### [TASK INSTRUCTIONS]
Find the word "Supplementary" in the material below and gather every line that contains it.
********************
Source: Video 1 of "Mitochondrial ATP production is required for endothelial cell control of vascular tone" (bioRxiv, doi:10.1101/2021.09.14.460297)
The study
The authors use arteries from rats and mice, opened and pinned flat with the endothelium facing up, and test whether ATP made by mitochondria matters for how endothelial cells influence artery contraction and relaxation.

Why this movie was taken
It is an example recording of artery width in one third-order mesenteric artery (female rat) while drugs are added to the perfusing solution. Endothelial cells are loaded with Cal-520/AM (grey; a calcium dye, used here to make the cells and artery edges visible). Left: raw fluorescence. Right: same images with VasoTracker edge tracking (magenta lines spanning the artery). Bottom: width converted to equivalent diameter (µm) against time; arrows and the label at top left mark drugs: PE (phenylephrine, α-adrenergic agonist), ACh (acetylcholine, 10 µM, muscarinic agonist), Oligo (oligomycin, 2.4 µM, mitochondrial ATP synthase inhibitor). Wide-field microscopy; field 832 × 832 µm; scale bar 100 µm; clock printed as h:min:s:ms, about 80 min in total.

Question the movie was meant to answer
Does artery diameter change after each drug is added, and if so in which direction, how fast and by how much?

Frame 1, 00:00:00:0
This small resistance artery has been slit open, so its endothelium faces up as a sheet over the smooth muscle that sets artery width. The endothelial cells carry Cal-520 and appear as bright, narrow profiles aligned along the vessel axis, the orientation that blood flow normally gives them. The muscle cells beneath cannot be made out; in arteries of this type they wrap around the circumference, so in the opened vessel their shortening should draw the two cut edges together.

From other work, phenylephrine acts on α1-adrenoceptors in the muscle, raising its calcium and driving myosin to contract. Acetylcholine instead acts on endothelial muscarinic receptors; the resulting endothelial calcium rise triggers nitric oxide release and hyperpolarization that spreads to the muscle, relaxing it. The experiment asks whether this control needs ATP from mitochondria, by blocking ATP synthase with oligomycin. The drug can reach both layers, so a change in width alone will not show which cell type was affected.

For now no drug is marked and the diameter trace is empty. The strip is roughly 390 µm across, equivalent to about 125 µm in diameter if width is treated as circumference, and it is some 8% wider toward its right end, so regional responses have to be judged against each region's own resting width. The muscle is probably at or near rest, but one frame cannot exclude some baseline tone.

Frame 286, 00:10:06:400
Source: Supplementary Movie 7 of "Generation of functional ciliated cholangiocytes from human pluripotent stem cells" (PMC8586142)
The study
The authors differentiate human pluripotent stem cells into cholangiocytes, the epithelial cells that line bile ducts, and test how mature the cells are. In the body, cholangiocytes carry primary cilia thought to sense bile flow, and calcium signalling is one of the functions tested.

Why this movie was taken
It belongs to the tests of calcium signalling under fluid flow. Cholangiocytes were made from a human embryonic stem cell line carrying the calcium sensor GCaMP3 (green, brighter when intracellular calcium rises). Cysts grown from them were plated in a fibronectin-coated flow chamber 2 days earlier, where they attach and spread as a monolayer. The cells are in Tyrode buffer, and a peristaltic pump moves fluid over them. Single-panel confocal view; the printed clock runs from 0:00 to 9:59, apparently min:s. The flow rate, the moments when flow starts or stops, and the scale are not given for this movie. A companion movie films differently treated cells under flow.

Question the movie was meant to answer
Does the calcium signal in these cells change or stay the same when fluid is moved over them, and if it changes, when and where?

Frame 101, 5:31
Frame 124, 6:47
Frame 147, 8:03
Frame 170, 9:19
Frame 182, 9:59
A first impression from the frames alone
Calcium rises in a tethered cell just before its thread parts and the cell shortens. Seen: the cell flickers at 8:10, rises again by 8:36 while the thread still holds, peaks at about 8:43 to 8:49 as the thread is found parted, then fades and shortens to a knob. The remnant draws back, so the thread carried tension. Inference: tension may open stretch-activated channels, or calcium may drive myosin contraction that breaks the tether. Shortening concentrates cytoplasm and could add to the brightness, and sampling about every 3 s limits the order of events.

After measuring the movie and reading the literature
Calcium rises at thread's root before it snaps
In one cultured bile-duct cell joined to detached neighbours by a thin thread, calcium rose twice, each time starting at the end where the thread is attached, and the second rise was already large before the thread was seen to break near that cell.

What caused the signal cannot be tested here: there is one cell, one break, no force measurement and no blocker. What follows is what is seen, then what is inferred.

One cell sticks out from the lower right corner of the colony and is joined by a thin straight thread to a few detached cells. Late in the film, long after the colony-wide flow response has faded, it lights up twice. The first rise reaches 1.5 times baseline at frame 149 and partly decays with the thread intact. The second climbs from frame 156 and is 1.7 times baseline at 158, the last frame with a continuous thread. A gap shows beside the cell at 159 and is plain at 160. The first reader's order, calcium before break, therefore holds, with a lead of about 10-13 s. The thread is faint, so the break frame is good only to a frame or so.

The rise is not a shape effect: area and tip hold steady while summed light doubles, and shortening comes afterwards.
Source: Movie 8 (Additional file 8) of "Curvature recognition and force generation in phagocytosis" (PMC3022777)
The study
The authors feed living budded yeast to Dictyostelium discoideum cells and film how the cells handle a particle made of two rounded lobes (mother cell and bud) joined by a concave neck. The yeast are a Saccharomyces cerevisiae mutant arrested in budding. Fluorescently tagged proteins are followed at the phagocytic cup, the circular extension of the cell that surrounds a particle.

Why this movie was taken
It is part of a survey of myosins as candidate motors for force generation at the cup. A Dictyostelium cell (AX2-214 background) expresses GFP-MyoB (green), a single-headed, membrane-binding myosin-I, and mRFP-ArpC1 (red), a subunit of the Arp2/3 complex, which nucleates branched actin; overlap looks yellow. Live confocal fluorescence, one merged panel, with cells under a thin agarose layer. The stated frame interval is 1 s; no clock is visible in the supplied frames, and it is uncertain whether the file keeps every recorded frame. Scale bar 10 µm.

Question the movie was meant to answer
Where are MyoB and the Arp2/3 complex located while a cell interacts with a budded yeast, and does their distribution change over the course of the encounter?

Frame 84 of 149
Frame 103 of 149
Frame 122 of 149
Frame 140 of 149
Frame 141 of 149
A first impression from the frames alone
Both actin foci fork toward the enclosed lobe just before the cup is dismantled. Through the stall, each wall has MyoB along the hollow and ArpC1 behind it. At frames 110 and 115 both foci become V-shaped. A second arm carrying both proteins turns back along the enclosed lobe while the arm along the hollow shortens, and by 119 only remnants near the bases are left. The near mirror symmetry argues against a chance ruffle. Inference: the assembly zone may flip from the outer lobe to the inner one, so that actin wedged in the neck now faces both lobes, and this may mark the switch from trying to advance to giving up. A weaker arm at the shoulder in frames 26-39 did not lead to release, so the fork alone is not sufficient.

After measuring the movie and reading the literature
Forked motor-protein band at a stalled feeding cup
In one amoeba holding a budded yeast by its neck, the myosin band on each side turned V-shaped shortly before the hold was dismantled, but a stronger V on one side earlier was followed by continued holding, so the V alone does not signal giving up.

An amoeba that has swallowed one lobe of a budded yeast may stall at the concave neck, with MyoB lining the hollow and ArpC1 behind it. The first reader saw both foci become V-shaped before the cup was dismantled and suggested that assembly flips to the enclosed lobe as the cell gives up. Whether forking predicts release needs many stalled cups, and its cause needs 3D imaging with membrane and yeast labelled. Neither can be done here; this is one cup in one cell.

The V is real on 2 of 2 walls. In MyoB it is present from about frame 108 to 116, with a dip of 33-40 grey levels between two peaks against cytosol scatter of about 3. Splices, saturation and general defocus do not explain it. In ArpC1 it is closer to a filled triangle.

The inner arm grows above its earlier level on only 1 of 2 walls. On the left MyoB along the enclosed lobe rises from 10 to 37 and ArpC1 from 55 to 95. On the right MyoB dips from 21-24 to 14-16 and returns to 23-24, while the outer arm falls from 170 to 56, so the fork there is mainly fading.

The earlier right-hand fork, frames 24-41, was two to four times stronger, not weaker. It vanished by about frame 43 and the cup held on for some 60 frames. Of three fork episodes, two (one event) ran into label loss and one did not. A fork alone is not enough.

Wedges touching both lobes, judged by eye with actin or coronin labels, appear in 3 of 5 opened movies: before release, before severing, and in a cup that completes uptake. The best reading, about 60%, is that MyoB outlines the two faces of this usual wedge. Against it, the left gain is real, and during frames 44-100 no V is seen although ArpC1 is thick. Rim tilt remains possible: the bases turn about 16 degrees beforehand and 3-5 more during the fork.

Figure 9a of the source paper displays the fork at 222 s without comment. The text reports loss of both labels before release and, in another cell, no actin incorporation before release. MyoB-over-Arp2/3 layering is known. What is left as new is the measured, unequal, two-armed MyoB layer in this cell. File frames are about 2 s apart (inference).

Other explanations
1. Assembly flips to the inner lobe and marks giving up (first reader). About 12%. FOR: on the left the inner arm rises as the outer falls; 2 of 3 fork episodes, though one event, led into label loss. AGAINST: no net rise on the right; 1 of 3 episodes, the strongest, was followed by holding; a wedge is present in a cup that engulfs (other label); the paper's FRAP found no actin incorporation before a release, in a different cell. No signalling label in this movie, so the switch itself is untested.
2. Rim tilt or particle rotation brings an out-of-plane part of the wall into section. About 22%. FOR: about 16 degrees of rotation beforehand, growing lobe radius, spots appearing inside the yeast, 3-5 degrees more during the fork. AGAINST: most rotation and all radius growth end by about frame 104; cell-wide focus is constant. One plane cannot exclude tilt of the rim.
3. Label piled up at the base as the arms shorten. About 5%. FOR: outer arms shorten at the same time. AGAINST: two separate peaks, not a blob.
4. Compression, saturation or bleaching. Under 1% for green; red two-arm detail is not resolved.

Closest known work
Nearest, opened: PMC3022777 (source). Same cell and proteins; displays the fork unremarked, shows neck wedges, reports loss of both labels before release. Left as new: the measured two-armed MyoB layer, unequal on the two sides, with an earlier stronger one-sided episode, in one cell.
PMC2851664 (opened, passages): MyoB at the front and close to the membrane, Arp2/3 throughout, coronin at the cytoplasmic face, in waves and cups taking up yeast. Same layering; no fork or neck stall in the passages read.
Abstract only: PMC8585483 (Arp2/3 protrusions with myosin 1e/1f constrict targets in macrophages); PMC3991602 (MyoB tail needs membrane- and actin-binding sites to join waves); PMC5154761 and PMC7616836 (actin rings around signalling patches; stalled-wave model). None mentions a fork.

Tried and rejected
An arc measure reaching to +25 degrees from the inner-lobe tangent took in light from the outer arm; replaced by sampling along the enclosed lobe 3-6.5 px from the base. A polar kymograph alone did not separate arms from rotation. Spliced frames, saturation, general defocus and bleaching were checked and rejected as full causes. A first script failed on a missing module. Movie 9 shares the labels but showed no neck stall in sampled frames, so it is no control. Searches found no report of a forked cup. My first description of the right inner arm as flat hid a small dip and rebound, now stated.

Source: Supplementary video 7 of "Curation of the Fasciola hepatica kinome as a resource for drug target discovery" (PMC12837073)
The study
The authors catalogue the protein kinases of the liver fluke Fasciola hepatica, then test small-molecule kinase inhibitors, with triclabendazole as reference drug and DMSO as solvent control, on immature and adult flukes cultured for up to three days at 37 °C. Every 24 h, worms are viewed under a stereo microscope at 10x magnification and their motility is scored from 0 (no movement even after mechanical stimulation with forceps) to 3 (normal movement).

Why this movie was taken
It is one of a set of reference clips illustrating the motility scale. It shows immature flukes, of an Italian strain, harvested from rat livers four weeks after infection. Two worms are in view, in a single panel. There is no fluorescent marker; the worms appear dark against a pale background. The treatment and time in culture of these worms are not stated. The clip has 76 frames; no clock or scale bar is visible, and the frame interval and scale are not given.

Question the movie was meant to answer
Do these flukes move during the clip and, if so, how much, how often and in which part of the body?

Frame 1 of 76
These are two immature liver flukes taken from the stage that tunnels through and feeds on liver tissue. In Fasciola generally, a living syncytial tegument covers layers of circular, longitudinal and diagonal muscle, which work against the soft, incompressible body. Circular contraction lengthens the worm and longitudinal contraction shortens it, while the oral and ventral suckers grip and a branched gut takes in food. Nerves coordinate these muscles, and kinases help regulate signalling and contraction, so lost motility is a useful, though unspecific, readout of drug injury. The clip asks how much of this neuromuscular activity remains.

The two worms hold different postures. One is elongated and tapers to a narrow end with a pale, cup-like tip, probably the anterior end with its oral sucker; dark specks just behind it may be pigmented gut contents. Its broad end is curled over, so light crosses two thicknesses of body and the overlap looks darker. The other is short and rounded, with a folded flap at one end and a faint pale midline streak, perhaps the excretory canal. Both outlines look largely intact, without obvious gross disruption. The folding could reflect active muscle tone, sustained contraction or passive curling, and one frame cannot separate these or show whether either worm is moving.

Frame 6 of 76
********************
### [PROBLEM SOLUTION]
Source: Supplementary Movie 7 of "Generation of functional ciliated cholangiocytes from human pluripotent stem cells" (PMC8586142)
Source: Supplementary video 7 of "Curation of the Fasciola hepatica kinome as a resource for drug target discovery" (PMC12837073)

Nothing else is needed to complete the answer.